襟怀坦白,实话实说,字里行间跃然纸上。直截了当的表达不同意见,以实事求是的态度交换意见,这是两位军长互为诤友的真实体现,可见两人的胸襟和品格。
“其后每相见,则每至於争;而一日不见,则又未尝不相思。盖古之所谓益友者如此。”王德泰与周保中的友情可谓良师益友。王德泰在信中写道:“敌人在今夏表现了专打山林队不打人民革命军的策略,而现在敌人却又喊出专打人民革命军,不打山林队的挑拨蛊惑的反动政治口号。这样的奸险政策,敌人在去冬曾得到了相当的效果,许多落后的山林队不敢和人民革命军接近。因为日本专打人民革命军,曾以老四海为首投降,数百人送给日本缴械抹脖子。现在在敦化又有投降的举动,对于这些个不彻底、叛变的部队,我们一定要尽可能的用武力处置他们。当然这些山林队是因为无法过冬,想暂时维持现状,但在客观上是给敌人很大的帮助。”
做为第二军军长,在信中提出武力处置抗日不彻底、有叛变投敌行为的山林队,指出山林队消极抗日是在帮助敌人,用实际斗争经验对第五军的统战工作提出建议和警示,正是益友所为。
“是以青衿必于城阙,议论必于乡校,闻见广则聪明辟,胜友多而学易成。”王德泰与周保中是真正的胜友。王德泰在信中写道:“你来信指了的那些活动地点,在今年大半年中除了汉窑沟外,已经完全活动了。在这些活动范围中,群众表现了热烈的欢迎与拥护,并且都盼我们快快占领安图。”

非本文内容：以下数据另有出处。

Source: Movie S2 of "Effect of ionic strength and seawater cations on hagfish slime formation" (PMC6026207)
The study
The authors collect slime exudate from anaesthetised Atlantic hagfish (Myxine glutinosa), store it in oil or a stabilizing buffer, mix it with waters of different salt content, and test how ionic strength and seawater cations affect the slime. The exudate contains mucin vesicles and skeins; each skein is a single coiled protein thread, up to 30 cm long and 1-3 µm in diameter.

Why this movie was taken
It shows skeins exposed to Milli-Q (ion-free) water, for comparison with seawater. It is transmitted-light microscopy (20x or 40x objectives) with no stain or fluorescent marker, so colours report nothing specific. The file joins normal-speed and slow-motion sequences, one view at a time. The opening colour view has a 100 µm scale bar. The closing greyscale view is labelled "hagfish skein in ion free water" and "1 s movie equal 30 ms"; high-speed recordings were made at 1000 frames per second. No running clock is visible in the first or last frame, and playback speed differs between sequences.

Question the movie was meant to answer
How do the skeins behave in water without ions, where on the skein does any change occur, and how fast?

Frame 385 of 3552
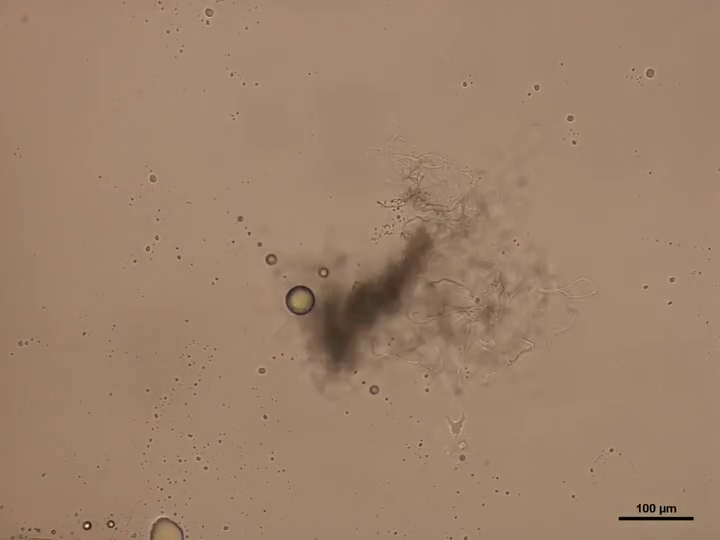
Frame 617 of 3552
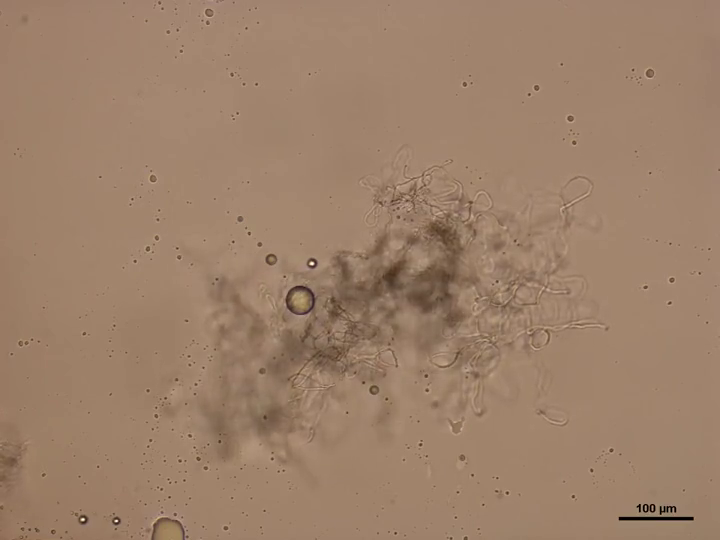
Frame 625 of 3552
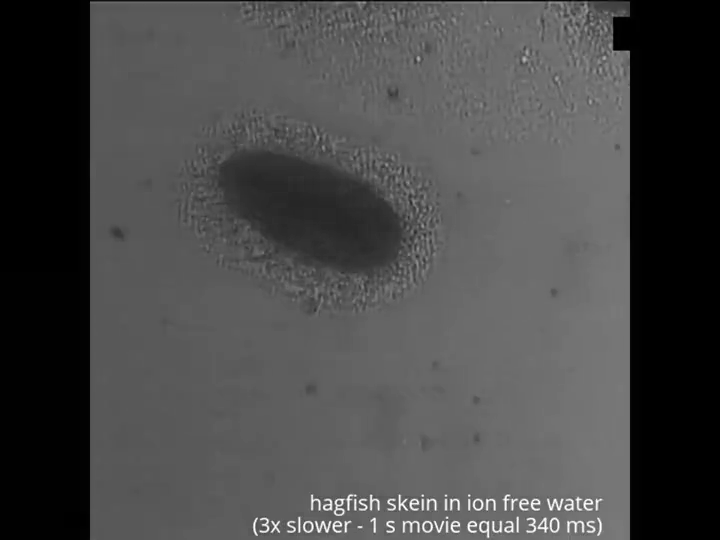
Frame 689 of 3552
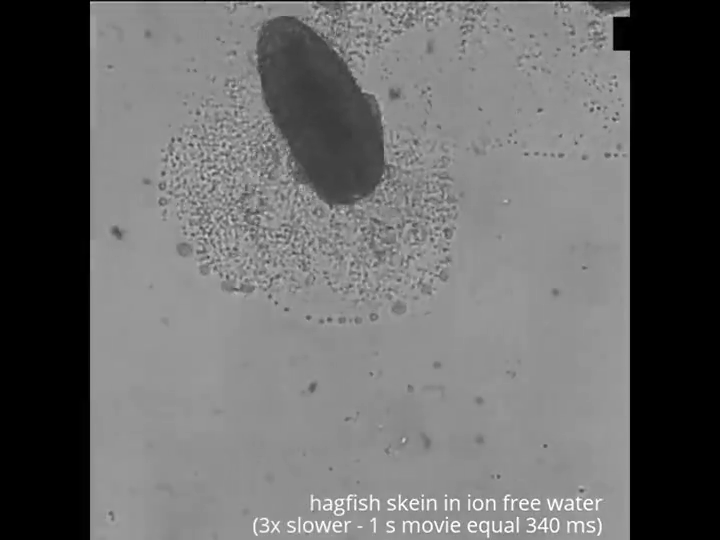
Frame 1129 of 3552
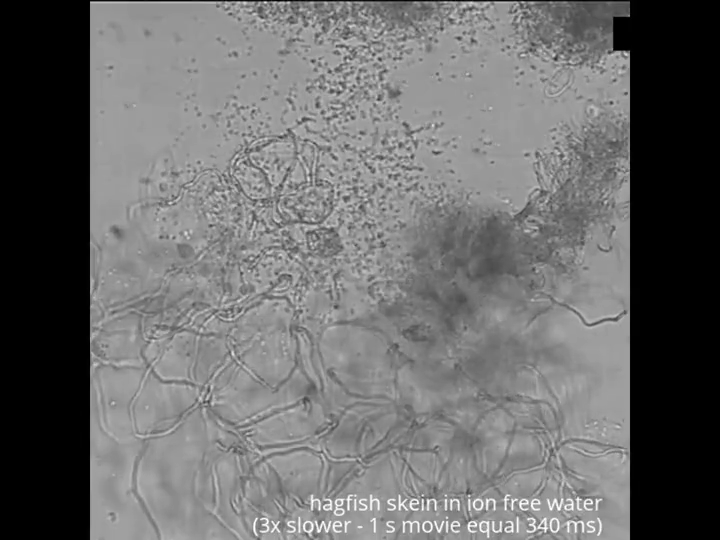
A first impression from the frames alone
Freed thread forms lasso and double-stranded hairpins, as if pairs of strands twist or stick together. Several freed loops are not open arcs. Two arms run close together as a stalk and end in a small rounded eye: a lasso at frame 385, long doubled strands at frames 569-617, and a lasso at frame 965. The notes call these slack hairpins with retained curvature, which does not by itself explain arms that stay apposed for tens of micrometres. Geometry predicts that pulling coils off the end of a fixed coil adds about one turn of twist per loop, and a slack twisted thread can writhe into doubled stalks. The other possibility is residual adhesion between neighbouring strands. That would be surprising if unscreened charge repulsion drives the opening. Both explanations are inferences, and focus and projection could make separate arms look joined.

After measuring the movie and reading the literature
Slime-thread hairpins may be ordinary coil loops
Freed hagfish slime thread in pure water does form lasso and narrow hairpin shapes, but only one lasting doubled strand with a crossing could be followed, and similar paired loops appear in salt water, so ordinary coil loops seen sideways explain them better than twisting or sticking, which remains untested.

What could not be tested comes first. Whether the two arms touch, and whether the thread is twisted, needs focal stacks or polarised light, which these movies lack. How often doubled strands should arise by chance was not measured.

When a hagfish skein bursts open in pure water, loops of its single thread spill out. The first reader saw lassos and doubled hairpins and suggested twisting or sticking. The shapes are there. At frame 385 a loop about 48 µm long and 23 µm wide sits on a stalk. Later, in what is probably the same loop, a narrow doubled strand lasts to frame 619. It is not one thread's two edges. In the third trial a lasso appears near 965, with almost no stalk.

They are few. Of about 11 loops separable by eye at the margins, 3 are narrow and doubled and 1 has a clear, lasting crossing.

In that one strand the distal arms lie 5-7 µm apart in all 11 frames where the tip was held, wider than the 1-3 µm thread, and one arm is consistently brighter, as if at another depth. They are unresolved at one place, perhaps two. The one lasso neck followed in trial three opens and then crosses again. Lasting adhesion along the strand is therefore unsupported, though contact at the crossing is open.

Two of my own tests did not hold. The eye does not keep a constant length (36, about 25, then 35-45 px), so a loop turning edge-on cannot be separated from a crossing that shifts. Dark spots at the tips are not specific, because debris and crossings give them too.

The remaining case for ordinary loops is comparative. Skein loops are built with a tight apex and two limbs. In the high-salt movie a row of freed coils looks like paired arcs, and the paper's seawater panel shows coils as stubs. Both other skein movies show narrow paired loops; neither resolves a lasting crossed stalk. So paired arms do not require ion-free water.

The paper reports tangling but not these shapes; Fig 3c shows similar ones. The nearest paper, PMC4931674, already describes hairpin-shaped loops and proposes twist per loop; what is left is one freed strand. I put pre-formed loops in projection at about 65%, twist at 22% and adhesion at 9%. A focal stack of one hairpin in pure water and in seawater would decide.

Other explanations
(a) Twist released from the coil makes the thread writhe into short doubled stalks: about 22%. For: 1 of 3 narrow strands has a lasting crossing, perhaps two; the shorter eye at 439 would fit a crossing that had moved toward the tip; a twist per loop is proposed in print. Against: no multi-turn twist seen, 2 of 3 narrow strands show no clear crossing, later length is back to 35-45 px, handedness unreadable.
(b) Residual adhesion by glue or mucus: about 9%. For: a skein glue is known and the paper argues low salt may leave glue on threads; contact at the unresolved region is not excluded. Against: 5-7 µm gap distally; the one neck followed is not lastingly bonded.
(c) Optics or encoding (one thread's two edges, blended frames): about 4% for the main strand, whose cores are split by a deep dark gap and merge and part; likelier for fainter parallel lines.
Side point: the reader's surprise rests on charge repulsion between strands, but the paper attributes fast opening to thread swelling and glue dissolution.

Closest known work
Nearest: PMC4931674 (opened). It describes tight-apex loops with two limbs and proposes a twist per loop and torsional strain release. Same: hairpin-shaped loops, twist idea. Left as new: only the sight of one freed loop in ion-free water as a lasting doubled strand with a crossing.
PMC5550916 (opened by keyword): M. glutinosa skein glue and loops sticking in storage; concerns failure to unravel.
PMC12752651 (opened by keyword): synthetic skeins, adhesive, elastic energy; no freed natural hairpins in the passages read.
PMC10005773 (opened by keyword): helical epidermal threads, another cell type.
PMC6026207 (source): tangling in Milli-Q and Fig 3c.
Bernards 2014 and Winegard 2014 did not come up in the searches and were not read.

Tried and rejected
Two optical edges of one thread: rejected for the main stalk. Constant eye length as proof of rotation: withdrawn, the length varies. Dark tip spots as proof of an end-on thread: withdrawn, not specific. Lasting bond at the 965 neck: not supported, 1 neck. Automated eye segmentation returned nothing; per-frame tip tracking failed in 8 of 19 late frames and most early ones. Frequency against salt movies not counted: S3 is 480x360, and density and focus differ. A search on twisted-filament writhing gave DNA or general topology papers.

周保中军长有着丰富的军事知识和斗争经验,信中可见,他指明的二军活动地点是有效的,是有利于二军发展的。王德泰军长是按照周军长的意见率部活动的,得到了群众的欢迎和拥护。互相指点,共同奋斗,不断成长,胜友之间的友情是成全朋友、提高自己,友谊之花愈发鲜艳。
他们是知友,互相了解、情深意切。王德泰在信中写道:“你派来的通信员刘同志来到这边已经过期。你给齐永泉、马经东、常主任等信未经过我们的关系,是刘自己送去的。应叫东满远征队急速回来,以后我们的交通关系更应密切。刘同志回去,已经过期,这应由我负责,与他无关。”